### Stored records
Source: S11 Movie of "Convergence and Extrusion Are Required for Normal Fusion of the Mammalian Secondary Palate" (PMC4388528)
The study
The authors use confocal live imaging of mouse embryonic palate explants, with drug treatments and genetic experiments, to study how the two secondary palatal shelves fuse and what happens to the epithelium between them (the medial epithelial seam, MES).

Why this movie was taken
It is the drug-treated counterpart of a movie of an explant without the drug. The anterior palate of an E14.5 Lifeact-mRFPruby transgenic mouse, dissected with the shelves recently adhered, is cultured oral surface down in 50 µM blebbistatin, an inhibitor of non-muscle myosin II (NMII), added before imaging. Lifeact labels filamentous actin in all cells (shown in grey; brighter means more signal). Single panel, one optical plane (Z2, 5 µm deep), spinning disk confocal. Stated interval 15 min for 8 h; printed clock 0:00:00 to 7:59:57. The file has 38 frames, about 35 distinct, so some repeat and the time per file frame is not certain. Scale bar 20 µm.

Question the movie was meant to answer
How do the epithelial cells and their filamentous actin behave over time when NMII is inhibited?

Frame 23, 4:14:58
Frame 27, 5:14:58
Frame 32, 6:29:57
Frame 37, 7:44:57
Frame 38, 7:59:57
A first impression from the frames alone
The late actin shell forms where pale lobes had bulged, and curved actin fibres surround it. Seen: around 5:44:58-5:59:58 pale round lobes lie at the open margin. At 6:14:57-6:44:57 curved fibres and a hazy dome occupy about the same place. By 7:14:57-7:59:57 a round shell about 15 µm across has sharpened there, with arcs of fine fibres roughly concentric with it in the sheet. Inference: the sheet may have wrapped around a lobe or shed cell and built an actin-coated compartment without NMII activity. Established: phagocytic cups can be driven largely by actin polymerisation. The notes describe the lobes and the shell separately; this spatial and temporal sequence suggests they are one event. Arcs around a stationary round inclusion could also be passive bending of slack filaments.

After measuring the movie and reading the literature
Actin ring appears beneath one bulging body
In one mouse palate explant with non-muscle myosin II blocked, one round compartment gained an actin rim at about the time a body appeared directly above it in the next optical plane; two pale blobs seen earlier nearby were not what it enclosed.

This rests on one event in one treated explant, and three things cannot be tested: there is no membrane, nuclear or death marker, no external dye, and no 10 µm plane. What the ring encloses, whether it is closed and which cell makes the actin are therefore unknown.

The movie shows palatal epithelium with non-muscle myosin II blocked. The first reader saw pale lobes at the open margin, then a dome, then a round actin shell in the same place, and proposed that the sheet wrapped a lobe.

==

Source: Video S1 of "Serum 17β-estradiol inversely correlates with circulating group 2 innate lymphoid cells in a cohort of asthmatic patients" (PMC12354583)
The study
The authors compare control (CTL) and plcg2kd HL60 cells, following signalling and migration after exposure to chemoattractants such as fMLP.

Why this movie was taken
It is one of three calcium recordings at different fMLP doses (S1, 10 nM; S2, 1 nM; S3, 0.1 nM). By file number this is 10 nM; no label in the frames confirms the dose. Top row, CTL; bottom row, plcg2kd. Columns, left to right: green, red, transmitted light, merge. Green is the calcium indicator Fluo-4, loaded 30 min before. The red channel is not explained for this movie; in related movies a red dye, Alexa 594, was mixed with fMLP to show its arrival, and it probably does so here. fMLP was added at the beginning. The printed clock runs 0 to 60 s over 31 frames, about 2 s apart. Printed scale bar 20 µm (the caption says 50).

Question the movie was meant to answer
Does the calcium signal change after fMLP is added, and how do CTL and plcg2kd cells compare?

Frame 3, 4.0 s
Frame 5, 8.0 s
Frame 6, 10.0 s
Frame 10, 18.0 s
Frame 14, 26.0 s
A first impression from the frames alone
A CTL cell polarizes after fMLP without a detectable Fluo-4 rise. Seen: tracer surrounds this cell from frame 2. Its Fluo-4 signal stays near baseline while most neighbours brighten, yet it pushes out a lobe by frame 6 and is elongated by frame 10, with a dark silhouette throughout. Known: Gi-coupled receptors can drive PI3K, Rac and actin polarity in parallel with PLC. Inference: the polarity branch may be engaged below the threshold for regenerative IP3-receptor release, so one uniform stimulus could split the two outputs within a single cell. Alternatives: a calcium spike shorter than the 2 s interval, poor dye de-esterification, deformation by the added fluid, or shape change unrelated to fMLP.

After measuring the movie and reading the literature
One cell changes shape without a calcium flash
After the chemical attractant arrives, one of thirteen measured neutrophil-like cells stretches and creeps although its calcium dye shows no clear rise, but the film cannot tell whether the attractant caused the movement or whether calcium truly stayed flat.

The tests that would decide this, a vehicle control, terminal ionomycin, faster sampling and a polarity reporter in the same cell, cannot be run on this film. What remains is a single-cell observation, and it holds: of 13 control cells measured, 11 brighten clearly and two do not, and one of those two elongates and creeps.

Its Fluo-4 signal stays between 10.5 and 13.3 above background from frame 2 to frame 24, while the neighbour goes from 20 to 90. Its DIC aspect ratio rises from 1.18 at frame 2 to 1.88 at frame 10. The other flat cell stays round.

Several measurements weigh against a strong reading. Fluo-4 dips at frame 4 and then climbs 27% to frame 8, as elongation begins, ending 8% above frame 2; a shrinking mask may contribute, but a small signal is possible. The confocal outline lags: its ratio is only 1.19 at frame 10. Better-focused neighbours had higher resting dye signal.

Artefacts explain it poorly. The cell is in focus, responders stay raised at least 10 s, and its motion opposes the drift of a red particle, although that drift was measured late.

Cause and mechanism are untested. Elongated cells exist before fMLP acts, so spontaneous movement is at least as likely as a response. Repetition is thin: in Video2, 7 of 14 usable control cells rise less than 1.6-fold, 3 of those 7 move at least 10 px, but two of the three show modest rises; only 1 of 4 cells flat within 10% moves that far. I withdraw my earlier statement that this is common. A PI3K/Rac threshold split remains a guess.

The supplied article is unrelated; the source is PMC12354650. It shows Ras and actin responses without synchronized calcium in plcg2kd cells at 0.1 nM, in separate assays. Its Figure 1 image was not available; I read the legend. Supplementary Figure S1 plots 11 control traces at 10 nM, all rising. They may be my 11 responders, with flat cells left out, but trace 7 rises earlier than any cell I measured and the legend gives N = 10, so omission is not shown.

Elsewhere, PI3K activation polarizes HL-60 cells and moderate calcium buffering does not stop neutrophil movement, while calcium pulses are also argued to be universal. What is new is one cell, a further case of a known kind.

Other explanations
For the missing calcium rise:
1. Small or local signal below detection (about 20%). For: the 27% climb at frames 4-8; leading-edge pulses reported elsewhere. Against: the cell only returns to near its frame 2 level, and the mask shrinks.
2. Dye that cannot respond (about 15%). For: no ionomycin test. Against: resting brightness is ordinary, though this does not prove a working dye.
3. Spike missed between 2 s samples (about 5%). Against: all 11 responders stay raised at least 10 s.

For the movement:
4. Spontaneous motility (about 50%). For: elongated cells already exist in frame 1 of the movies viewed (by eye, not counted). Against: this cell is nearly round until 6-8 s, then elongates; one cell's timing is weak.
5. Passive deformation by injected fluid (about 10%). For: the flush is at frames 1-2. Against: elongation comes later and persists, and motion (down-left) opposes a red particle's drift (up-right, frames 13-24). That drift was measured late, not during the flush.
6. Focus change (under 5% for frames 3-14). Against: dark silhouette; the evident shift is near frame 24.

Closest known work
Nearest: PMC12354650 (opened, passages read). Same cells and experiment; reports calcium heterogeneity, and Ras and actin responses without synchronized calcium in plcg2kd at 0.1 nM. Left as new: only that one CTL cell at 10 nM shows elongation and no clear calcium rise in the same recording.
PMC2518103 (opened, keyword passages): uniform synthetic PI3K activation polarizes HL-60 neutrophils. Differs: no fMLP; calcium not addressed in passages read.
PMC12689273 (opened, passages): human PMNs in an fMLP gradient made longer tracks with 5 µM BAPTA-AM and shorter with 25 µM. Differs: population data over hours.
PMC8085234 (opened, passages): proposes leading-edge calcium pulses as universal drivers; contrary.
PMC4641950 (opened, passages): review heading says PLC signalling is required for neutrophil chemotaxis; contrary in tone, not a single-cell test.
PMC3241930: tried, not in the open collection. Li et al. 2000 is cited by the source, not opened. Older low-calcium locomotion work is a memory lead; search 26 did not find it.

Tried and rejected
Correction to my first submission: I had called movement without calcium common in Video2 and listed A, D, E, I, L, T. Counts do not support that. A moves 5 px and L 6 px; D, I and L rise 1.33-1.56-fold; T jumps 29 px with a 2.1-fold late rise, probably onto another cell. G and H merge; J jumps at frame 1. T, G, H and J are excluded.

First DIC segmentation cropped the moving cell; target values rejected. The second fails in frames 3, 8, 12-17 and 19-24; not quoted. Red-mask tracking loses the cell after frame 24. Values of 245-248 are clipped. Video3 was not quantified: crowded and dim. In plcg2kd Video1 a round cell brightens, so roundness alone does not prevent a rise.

### WHAT YOU HAVE TO DO
Looking at the entries above, state how many lines contain "epithelial"; give the number alone.

### EXERCISE SOLUTION
2